Speaking of Social Media Standards… (see Matt Bors)
Rachita Taneja had one of her Sanitary Panels comic strips removed from Facebook.
Facebook on Tuesday morning took down a comic strip criticising the alleged inconsistent application of its community standards, the framework within which the social media giant takes action against comments and other material reported as offensive.
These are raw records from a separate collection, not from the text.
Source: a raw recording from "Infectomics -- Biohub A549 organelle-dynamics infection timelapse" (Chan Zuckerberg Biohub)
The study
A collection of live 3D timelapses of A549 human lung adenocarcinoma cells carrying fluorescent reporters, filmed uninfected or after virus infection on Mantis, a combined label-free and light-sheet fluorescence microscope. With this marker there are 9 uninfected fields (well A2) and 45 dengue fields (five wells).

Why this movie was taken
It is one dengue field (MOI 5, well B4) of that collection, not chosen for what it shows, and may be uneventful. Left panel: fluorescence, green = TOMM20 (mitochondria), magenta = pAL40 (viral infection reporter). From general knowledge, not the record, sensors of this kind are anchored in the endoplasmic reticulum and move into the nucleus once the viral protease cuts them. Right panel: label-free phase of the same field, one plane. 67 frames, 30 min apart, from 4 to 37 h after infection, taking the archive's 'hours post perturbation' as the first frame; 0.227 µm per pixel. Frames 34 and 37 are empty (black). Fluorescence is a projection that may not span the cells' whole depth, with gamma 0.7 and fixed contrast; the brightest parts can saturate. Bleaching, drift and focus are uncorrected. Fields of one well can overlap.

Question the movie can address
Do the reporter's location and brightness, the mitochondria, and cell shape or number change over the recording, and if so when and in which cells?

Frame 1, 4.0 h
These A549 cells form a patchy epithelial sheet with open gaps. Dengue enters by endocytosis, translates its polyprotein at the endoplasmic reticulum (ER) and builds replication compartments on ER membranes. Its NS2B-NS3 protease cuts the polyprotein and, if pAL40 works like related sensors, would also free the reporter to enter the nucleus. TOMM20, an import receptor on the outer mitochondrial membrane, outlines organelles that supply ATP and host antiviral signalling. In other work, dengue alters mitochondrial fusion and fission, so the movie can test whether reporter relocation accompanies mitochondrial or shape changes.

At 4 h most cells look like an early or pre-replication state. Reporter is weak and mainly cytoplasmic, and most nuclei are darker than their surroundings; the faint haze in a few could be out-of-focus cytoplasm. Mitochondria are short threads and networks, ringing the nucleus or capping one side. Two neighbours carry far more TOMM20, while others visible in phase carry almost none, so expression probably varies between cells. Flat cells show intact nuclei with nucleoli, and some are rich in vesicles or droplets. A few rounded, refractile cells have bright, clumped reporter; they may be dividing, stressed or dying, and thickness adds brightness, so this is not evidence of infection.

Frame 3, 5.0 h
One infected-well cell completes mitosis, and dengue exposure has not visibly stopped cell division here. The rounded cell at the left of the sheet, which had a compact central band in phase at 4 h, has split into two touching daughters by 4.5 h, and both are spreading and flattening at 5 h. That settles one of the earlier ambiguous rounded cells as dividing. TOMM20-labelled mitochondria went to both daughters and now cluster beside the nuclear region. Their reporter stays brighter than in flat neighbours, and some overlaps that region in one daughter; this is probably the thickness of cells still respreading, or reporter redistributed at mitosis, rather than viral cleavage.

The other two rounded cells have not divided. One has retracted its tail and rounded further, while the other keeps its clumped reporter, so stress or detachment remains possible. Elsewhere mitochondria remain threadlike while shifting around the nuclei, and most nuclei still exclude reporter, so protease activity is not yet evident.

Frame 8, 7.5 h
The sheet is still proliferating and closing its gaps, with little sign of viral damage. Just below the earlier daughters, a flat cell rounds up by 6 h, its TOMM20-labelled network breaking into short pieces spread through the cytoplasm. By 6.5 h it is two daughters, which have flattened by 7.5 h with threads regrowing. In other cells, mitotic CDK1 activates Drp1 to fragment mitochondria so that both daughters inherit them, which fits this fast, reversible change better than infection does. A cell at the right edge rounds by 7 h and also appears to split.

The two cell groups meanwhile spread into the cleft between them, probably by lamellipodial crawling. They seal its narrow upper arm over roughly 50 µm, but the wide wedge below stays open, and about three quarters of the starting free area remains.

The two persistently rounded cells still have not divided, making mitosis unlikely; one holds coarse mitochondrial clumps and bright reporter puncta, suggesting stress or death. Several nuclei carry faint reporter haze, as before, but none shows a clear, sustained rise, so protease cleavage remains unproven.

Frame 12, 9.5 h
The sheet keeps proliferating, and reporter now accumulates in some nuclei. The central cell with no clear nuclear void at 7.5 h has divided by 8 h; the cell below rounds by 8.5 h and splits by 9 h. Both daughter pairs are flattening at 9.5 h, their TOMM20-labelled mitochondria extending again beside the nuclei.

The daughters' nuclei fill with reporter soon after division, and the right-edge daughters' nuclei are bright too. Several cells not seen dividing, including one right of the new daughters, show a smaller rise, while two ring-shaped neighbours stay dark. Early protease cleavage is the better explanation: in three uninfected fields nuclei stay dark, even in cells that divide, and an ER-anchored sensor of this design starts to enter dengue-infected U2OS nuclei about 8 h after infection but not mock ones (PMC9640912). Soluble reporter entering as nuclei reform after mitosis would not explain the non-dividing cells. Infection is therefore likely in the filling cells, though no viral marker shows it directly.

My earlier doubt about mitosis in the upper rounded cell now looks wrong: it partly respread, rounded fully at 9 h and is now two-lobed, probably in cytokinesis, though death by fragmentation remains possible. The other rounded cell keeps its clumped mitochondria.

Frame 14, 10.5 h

The post was unblocked later in the evening.
“I made the comic because I often get threats and men say very vulgar things to me on Facebook,” Taneja said. “But I recently posted something about men being trash – literally, I said ‘men are trash’ – and Facebook took down my post and it blocked me [her personal profile]. It didn’t allow me to like, share, post, or message my friends for three days.”
What If All Comic Strip Characters Aged Naturally
On the forthcoming 100th anniversary of Gasoline Alley columnist Dan Tyree considers the idea of other comic strip characters aging at real time rate.
above: Gasoline Valley” by Harvey Kurtzman and Bill Elder (via Jeff Overturf)
– “Hi and Lois”: Baby Trixie, all grown up, joins a class-action lawsuit concerning the skin damage caused by Mr. Sunbeam.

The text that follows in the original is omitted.